Hunt through the lines below for the string "adult" and copy each one that has it.

Collected data
++++

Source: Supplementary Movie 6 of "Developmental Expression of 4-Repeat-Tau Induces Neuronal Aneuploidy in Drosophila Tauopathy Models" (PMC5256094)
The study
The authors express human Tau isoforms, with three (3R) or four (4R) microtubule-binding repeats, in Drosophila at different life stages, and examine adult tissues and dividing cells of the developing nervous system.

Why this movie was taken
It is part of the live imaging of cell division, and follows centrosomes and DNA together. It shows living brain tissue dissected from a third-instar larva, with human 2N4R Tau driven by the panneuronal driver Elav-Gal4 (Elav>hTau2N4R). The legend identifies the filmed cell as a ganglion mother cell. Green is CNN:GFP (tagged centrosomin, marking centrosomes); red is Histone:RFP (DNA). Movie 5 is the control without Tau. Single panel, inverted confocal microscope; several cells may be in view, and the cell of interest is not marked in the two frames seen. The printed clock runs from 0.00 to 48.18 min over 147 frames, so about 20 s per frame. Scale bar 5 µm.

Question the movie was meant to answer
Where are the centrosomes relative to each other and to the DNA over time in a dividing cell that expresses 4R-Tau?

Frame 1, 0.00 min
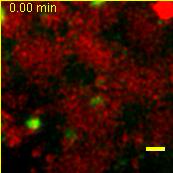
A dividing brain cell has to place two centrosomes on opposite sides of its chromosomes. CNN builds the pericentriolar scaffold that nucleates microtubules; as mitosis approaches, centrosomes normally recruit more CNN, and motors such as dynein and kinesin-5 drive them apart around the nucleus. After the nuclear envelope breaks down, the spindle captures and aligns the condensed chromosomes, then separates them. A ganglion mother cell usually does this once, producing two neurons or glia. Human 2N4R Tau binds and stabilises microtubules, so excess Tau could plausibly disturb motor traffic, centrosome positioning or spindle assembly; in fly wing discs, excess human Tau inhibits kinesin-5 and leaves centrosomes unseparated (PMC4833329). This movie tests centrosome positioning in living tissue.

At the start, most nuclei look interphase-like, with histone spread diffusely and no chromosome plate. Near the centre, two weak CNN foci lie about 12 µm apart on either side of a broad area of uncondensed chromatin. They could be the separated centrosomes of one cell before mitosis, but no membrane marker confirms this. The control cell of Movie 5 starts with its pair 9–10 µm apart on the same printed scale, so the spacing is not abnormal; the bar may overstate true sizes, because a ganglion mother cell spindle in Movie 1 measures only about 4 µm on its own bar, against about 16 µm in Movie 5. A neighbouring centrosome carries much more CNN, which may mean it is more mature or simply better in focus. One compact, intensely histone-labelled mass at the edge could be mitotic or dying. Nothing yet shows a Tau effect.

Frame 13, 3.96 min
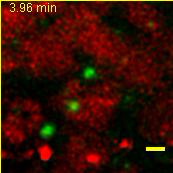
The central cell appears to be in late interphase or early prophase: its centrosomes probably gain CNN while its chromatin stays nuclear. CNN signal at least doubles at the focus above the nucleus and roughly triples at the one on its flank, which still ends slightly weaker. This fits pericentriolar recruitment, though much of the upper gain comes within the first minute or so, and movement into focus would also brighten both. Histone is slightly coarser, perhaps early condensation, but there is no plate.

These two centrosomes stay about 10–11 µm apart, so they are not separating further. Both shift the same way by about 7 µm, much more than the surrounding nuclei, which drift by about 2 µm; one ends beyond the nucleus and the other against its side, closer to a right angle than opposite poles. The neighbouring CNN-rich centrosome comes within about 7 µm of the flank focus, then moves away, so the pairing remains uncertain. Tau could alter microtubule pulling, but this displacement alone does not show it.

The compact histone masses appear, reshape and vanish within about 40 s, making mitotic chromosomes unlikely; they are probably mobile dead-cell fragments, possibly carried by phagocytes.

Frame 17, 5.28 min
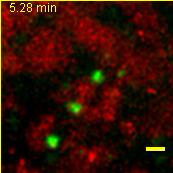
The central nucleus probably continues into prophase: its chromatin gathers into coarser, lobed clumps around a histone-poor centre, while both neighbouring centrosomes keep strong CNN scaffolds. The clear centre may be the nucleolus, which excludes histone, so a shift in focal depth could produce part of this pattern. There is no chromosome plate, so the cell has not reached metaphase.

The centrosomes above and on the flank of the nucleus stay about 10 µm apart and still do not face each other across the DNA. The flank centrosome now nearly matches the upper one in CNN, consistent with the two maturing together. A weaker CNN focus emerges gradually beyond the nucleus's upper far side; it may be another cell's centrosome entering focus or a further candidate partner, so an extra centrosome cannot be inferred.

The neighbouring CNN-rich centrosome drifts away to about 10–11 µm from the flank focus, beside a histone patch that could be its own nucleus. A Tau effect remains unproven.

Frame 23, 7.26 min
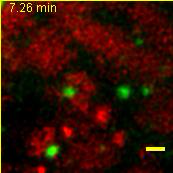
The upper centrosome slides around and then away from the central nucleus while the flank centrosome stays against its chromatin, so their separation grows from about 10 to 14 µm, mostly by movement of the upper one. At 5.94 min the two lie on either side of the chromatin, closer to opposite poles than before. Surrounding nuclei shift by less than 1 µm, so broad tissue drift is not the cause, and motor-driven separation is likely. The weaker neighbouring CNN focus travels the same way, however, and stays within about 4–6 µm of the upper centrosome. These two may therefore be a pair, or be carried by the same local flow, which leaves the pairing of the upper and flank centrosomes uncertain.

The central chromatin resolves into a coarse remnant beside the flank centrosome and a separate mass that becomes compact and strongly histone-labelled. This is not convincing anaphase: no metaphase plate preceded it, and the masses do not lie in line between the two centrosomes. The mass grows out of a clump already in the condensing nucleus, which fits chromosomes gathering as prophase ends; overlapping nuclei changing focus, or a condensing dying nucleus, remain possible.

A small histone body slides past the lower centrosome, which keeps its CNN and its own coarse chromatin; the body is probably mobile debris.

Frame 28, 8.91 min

++++

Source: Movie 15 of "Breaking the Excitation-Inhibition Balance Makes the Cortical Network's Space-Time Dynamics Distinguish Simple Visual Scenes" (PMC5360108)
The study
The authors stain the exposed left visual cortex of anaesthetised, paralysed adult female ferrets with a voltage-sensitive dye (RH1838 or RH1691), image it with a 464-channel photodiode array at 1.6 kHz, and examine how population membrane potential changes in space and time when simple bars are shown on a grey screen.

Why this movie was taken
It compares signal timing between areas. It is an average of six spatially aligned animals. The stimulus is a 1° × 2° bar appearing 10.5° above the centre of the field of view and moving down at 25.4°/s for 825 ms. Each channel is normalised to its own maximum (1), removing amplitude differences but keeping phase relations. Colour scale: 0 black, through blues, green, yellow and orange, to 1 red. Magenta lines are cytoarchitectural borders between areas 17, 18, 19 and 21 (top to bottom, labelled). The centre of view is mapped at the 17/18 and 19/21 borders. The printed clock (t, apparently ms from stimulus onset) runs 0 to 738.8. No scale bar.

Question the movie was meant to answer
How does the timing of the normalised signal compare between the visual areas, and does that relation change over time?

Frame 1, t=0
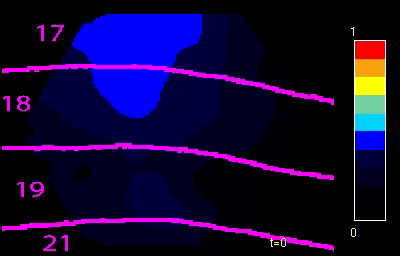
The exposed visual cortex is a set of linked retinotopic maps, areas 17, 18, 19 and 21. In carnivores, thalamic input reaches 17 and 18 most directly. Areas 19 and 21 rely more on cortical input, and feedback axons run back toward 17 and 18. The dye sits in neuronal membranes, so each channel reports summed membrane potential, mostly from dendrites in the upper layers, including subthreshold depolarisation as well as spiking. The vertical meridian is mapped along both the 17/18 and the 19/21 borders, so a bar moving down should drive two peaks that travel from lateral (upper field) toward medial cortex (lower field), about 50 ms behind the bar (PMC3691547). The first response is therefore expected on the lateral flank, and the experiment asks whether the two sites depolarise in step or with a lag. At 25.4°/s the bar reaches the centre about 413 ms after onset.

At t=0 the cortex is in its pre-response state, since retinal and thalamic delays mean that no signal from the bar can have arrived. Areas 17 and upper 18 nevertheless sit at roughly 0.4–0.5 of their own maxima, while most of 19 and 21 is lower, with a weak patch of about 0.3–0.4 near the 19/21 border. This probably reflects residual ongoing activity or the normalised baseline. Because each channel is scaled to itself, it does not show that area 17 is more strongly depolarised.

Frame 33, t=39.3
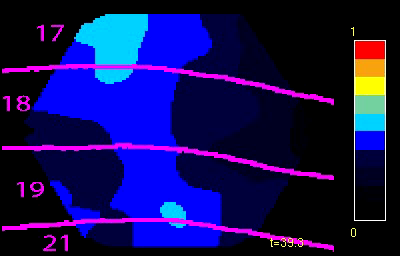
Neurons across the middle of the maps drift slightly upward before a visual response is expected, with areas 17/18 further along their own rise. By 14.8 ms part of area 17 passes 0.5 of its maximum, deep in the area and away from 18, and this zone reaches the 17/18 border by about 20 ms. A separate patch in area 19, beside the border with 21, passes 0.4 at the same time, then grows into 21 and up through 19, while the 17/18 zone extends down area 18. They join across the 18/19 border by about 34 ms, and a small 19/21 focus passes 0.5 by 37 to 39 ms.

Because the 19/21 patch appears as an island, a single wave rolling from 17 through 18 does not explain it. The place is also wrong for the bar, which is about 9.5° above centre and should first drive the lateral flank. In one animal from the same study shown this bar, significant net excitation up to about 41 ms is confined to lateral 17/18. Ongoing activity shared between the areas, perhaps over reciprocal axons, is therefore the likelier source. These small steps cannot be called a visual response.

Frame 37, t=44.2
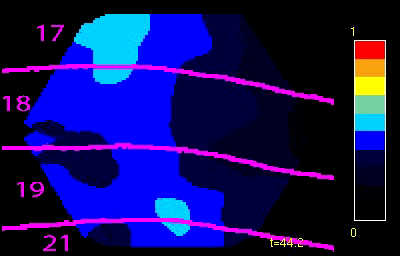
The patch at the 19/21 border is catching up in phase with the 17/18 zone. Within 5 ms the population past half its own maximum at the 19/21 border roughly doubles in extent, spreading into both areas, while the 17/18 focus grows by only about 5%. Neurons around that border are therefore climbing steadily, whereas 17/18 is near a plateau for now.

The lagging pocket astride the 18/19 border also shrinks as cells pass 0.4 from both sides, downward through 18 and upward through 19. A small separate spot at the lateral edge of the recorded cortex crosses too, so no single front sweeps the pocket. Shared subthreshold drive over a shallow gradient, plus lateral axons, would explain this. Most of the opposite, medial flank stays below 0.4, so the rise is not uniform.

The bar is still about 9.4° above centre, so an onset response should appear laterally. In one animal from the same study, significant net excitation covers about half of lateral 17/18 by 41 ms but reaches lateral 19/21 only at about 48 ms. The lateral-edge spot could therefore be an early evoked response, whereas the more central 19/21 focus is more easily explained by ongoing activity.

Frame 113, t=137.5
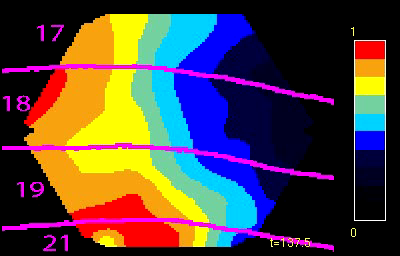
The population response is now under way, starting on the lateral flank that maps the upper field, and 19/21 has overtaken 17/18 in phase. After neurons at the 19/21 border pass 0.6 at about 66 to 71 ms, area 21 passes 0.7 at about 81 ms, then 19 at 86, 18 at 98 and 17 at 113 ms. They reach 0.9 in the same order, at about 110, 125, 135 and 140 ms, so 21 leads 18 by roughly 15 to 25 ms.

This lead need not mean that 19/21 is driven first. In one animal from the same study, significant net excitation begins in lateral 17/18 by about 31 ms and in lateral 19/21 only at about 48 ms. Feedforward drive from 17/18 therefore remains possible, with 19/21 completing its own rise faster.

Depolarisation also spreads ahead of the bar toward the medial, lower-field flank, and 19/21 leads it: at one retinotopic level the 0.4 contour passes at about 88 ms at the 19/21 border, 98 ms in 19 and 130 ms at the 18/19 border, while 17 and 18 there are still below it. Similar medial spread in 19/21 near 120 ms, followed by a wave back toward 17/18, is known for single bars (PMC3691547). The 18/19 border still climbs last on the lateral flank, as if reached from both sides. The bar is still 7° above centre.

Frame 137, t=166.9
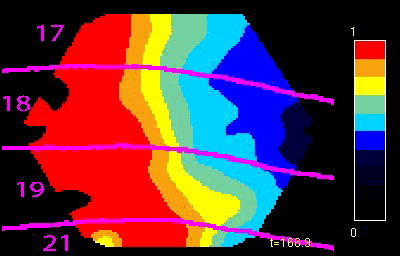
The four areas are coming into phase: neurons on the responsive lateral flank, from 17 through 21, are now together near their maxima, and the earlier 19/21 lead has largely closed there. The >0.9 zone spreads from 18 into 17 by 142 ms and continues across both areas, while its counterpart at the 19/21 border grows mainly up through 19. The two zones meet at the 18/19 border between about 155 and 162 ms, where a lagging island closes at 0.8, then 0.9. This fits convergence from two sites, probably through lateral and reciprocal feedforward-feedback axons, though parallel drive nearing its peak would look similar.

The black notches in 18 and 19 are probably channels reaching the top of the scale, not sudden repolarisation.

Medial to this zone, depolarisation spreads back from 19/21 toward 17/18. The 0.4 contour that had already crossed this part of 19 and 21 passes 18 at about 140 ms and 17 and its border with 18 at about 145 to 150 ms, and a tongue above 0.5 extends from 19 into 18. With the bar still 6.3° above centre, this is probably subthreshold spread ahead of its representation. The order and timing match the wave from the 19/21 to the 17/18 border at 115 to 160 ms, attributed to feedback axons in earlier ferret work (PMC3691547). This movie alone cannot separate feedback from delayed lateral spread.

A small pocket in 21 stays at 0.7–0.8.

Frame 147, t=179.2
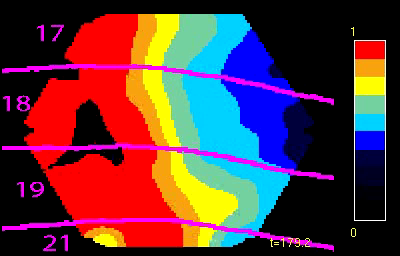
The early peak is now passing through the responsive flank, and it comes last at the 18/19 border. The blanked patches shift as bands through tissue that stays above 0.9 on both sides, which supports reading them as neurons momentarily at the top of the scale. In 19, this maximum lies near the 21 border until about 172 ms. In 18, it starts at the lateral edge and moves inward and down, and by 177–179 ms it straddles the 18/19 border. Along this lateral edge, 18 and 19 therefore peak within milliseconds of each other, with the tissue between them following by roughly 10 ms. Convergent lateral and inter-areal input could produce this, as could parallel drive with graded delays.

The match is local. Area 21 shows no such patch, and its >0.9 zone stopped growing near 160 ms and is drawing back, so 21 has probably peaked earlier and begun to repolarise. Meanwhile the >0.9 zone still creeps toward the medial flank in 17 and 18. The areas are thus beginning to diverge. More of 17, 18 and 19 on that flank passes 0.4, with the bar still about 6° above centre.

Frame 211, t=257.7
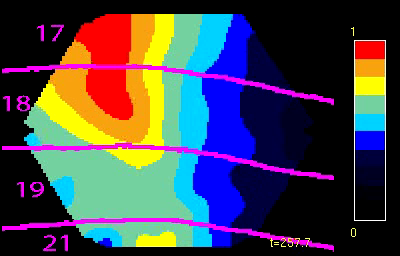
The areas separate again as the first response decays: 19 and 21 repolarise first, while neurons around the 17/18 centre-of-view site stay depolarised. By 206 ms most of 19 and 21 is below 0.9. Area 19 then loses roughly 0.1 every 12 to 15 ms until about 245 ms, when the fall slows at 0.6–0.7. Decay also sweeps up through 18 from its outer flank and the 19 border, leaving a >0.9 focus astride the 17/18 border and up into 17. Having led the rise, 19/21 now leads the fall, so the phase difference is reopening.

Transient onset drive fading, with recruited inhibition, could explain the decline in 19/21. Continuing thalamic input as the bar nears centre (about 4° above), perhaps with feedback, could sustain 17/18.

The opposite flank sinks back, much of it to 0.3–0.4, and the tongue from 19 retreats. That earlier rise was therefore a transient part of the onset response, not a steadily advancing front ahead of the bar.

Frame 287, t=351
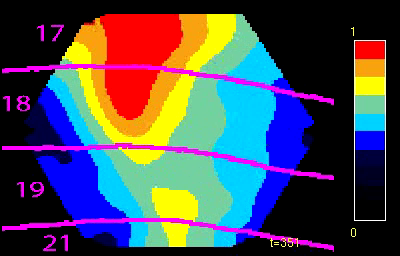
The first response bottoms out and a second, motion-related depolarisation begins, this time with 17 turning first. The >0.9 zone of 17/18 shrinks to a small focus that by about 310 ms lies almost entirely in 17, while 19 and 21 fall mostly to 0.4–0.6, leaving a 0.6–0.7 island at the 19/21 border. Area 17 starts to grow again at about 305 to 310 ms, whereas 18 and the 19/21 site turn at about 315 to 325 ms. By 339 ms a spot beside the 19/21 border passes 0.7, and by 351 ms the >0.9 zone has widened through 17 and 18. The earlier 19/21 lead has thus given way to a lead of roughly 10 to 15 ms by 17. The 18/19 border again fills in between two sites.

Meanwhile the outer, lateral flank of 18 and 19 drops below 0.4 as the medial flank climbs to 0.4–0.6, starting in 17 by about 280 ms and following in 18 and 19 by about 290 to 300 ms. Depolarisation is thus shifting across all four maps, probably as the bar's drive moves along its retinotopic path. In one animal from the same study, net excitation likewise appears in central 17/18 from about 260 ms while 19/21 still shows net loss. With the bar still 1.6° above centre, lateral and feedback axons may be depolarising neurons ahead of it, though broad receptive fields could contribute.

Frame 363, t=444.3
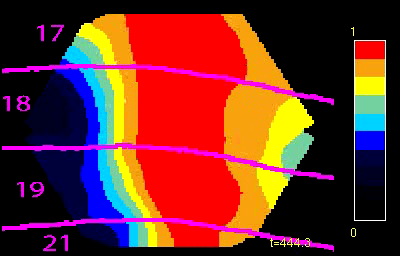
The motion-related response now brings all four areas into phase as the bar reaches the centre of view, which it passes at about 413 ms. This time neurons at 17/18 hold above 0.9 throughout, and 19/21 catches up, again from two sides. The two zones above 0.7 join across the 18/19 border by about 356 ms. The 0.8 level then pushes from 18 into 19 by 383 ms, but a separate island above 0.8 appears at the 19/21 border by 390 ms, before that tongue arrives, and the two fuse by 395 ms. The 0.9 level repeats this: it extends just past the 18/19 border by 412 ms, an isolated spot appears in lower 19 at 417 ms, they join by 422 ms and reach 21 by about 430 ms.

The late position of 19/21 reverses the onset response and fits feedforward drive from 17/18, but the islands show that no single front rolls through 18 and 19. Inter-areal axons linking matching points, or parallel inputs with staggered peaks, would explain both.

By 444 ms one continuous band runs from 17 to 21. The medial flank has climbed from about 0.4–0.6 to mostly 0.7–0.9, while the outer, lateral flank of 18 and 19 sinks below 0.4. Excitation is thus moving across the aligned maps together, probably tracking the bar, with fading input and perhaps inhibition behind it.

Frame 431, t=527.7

++++

SOLUTION ->
The authors express human Tau isoforms, with three (3R) or four (4R) microtubule-binding repeats, in Drosophila at different life stages, and examine adult tissues and dividing cells of the developing nervous system.
The authors stain the exposed left visual cortex of anaesthetised, paralysed adult female ferrets with a voltage-sensitive dye (RH1838 or RH1691), image it with a 464-channel photodiode array at 1.6 kHz, and examine how population membrane potential changes in space and time when simple bars are shown on a grey screen.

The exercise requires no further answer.